EXPERIMENTAL INVESTIGATION AND MODELING OF DIRECT INTERNAL REFORMING OF BIOGASES IN TUBULAR SOFC

Biogas-fed SOFC systems can be considered as interesting power systems in the framework of distributed generation plants. In particular, bio-methane (CH(4)/CO(2) 60/40 vol.) and bio-hydrogen (H(2)/CO(2) 50/50 vol.), produced from anaerobic digestion of wastes, represent renewable fuels for high efficiency electrochemical generators. This study investigates the behavior of an anode-supported (Ni-YSZ) tubular cell fed by the two fuels. The tubular geometry has been considered since it causes a complete separation of the electrodes reactants, allowing the analysis of the evolution of the fuel gas inside the tube, in terms of composition (consequence of electrochemical and heterogeneous chemical reactions) and temperature field. The experiments have been designed in order to analyse the behavior under different load and fuel utilization conditions. In particular, the fuel mixtures have been conditioned to avoid carbon build-up on the anode electrode.

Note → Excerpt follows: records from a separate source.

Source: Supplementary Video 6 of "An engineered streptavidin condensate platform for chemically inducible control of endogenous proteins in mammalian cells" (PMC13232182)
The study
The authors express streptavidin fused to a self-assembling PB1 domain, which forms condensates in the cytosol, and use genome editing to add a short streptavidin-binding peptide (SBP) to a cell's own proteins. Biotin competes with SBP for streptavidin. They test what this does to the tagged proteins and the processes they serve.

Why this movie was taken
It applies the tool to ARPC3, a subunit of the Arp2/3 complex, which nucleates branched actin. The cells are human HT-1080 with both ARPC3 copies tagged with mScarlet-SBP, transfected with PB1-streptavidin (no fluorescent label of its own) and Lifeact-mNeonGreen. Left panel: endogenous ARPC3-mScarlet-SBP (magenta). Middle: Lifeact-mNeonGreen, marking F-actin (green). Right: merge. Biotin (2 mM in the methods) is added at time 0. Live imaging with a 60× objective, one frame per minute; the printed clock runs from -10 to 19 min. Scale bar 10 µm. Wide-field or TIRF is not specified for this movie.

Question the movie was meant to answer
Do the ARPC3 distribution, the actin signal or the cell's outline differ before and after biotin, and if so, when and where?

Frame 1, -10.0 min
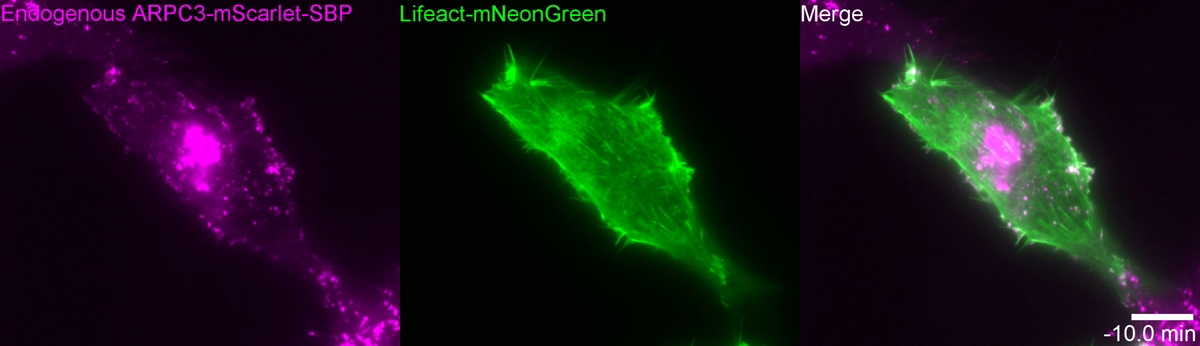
The Arp2/3 complex, of which ARPC3 is one subunit, binds the side of an existing actin filament and nucleates a branch. In migrating cells such as HT-1080 fibrosarcoma cells, the resulting dendritic networks normally push out broad, flat lamellipodia, whereas formins and bundling proteins build filopodia and stress fibres without needing branches. Here both ARPC3 copies carry SBP, so PB1-streptavidin condensates should capture the cell's own complex and hold it away from the membrane. Biotin should displace SBP and free it, testing whether released Arp2/3 can rebuild branched actin at the edge.

Ten minutes before biotin, the cell appears to be in the sequestered state. Much of its ARPC3 sits in a large central mass with little matching Lifeact enrichment, and the rest is mainly in scattered puncta. The mass is probably condensate, although the streptavidin is unlabelled and cannot confirm it. Sequestration may be incomplete: some peripheral puncta coincide with F-actin, notably in a bright patch at one corner, and could be active Arp2/3 or small condensates lying near actin. The actin is mostly linear, with fine internal fibres, a thick bundle along one straight-to-concave side and filopodia-like spikes. No broad lamellipodium is visible, as expected if branching is limited.

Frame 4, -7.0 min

The experimental results have been then used to validate a 2D model (taking into account the cell axial symmetry) of the multi-physics phenomena occurring along the tubular cell. The model shows a good accordance with the experimental data, and has therefore been used to analyse the effects linked to the modification of some geometrical parameters of the tube in terms of performance of the cell.